Data shown:
▬▬▬▬▬▬▬▬▬▬
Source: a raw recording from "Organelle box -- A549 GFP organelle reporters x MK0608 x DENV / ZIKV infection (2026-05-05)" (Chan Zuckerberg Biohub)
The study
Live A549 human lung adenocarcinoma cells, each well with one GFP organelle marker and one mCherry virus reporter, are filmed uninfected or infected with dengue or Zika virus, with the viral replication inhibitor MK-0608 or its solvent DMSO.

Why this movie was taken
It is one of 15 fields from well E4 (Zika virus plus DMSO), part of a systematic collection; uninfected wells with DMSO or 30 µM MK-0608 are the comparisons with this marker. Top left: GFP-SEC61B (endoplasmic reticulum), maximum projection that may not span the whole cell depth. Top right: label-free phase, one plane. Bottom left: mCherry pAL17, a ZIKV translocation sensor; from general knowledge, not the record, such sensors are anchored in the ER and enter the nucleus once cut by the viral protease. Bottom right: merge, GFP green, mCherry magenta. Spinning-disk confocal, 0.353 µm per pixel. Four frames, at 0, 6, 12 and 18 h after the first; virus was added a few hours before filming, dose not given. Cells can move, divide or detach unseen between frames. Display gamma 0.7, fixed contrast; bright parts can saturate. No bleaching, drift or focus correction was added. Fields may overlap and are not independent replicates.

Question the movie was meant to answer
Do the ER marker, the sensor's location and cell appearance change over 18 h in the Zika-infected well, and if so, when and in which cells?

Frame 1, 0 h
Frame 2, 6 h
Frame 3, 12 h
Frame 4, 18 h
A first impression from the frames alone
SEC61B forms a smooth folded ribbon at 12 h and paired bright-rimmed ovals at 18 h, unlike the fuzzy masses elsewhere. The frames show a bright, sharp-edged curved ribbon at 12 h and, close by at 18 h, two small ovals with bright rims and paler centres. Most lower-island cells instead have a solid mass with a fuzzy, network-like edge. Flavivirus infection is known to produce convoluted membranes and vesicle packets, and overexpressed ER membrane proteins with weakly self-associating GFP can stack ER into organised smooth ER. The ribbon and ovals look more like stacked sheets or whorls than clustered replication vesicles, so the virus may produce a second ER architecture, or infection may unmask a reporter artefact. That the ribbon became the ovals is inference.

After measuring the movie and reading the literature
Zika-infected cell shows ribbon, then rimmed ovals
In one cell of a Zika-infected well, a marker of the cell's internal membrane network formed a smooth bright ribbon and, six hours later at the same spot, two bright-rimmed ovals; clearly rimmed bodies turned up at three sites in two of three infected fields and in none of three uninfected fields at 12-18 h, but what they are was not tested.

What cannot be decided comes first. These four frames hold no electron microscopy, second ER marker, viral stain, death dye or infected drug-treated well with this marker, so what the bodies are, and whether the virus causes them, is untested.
▬▬▬▬▬▬▬▬▬▬
Task brief: Go through the data and return every record exactly.

Response:
Source: a raw recording from "Organelle box -- A549 GFP organelle reporters x MK0608 x DENV / ZIKV infection (2026-05-05)" (Chan Zuckerberg Biohub)
The study
Live A549 human lung adenocarcinoma cells, each well with one GFP organelle marker and one mCherry virus reporter, are filmed uninfected or infected with dengue or Zika virus, with the viral replication inhibitor MK-0608 or its solvent DMSO.

Why this movie was taken
It is one of 15 fields from well E4 (Zika virus plus DMSO), part of a systematic collection; uninfected wells with DMSO or 30 µM MK-0608 are the comparisons with this marker. Top left: GFP-SEC61B (endoplasmic reticulum), maximum projection that may not span the whole cell depth. Top right: label-free phase, one plane. Bottom left: mCherry pAL17, a ZIKV translocation sensor; from general knowledge, not the record, such sensors are anchored in the ER and enter the nucleus once cut by the viral protease. Bottom right: merge, GFP green, mCherry magenta. Spinning-disk confocal, 0.353 µm per pixel. Four frames, at 0, 6, 12 and 18 h after the first; virus was added a few hours before filming, dose not given. Cells can move, divide or detach unseen between frames. Display gamma 0.7, fixed contrast; bright parts can saturate. No bleaching, drift or focus correction was added. Fields may overlap and are not independent replicates.

Question the movie was meant to answer
Do the ER marker, the sensor's location and cell appearance change over 18 h in the Zika-infected well, and if so, when and in which cells?

Frame 1, 0 h
Frame 2, 6 h
Frame 3, 12 h
Frame 4, 18 h
A first impression from the frames alone
SEC61B forms a smooth folded ribbon at 12 h and paired bright-rimmed ovals at 18 h, unlike the fuzzy masses elsewhere. The frames show a bright, sharp-edged curved ribbon at 12 h and, close by at 18 h, two small ovals with bright rims and paler centres. Most lower-island cells instead have a solid mass with a fuzzy, network-like edge. Flavivirus infection is known to produce convoluted membranes and vesicle packets, and overexpressed ER membrane proteins with weakly self-associating GFP can stack ER into organised smooth ER. The ribbon and ovals look more like stacked sheets or whorls than clustered replication vesicles, so the virus may produce a second ER architecture, or infection may unmask a reporter artefact. That the ribbon became the ovals is inference.

After measuring the movie and reading the literature
Zika-infected cell shows ribbon, then rimmed ovals
In one cell of a Zika-infected well, a marker of the cell's internal membrane network formed a smooth bright ribbon and, six hours later at the same spot, two bright-rimmed ovals; clearly rimmed bodies turned up at three sites in two of three infected fields and in none of three uninfected fields at 12-18 h, but what they are was not tested.

What cannot be decided comes first. These four frames hold no electron microscopy, second ER marker, viral stain, death dye or infected drug-treated well with this marker, so what the bodies are, and whether the virus causes them, is untested.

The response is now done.